I do not remember even as a child spending 10 days with my brother and my Dad at one time. It did in a way remind me of some of the camping trips that we took as a child. In those cases we were all cramped in one place for a period of time and it would always rain. On this trip we were together 24 hours a day and it did rain as well. There were times that we all were tired of each other, I am sure but we also understood that this was something really special and a time that could never be repeated. My brother and I can both credit Dad with giving us the love for old cars. We grew up in a house where there was always something going on like taking 2 Nash Metropolitans and making one good one or the 1939 Buick that was purchased sight unseen and delivered while we were at Church. It was so bad that they wanted to dump it and go before Dad could get his money back.
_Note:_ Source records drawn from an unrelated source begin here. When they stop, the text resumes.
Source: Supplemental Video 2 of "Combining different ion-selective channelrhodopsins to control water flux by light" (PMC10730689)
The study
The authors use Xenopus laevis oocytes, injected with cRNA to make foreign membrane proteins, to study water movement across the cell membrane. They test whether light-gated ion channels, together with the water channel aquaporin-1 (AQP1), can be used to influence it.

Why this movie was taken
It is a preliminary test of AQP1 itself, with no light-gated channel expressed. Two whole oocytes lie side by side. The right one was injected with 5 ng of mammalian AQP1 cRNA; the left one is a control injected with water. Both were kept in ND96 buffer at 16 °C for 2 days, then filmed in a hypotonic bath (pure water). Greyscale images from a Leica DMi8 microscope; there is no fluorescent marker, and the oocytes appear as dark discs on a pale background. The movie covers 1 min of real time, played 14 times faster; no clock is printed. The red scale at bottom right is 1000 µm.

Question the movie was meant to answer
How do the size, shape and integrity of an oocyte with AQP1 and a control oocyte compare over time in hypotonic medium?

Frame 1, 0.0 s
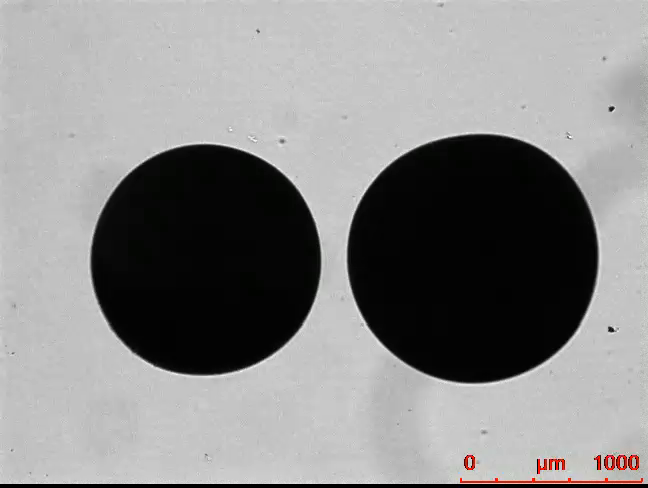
Each oocyte is a single giant cell, so packed with yolk and pigment that it blocks the transmitted light and shows only as a silhouette. Its plasma membrane is folded into microvilli, which hold spare area, and a fibrous vitelline envelope normally surrounds it, resisting stretch. Native oocyte membrane is known to be poorly permeable to water, which suits an egg laid in ponds. AQP1 changes that: it assembles as a tetramer, each subunit with its own pore that passes water but not ions. It does not pump; water follows the osmotic gradient, here from pure water into cytoplasm of roughly 200 mOsm. The experiment therefore asks how fast each cell gains volume, and whether its membrane and envelope withstand it.

Both cells are intact now, with sharp, continuous edges and no escaping yolk. The control is almost circular, about 1.27 mm across; the AQP1 oocyte is about 1.38 mm, which for a sphere means nearly 30% more volume. It may already have swollen before filming began, but oocytes vary naturally in size, so one frame cannot decide. Its outline is also slightly flattened on the upper shoulder facing the control, perhaps from uneven tension or simply its original shape. Change within each cell will be the real test.

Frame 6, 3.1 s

There was the Model A Ford that Dad and George Hall bought that was driven home with no brakes and the Kaiser that was hauled away by the junk dealer only to have the engine fall out in the yard. We owned many old $100.00 dollar cars when I was young and to see those same type cars on this trip that were now worth thousands was quite interesting.

Final result. When you can take 2 cars ,( one 56 years old and the other 73 years old), on a trip for 10 days, cover nearly 3000 miles and successfully arrive back at home with no wrecker bills. That has to be considered a success!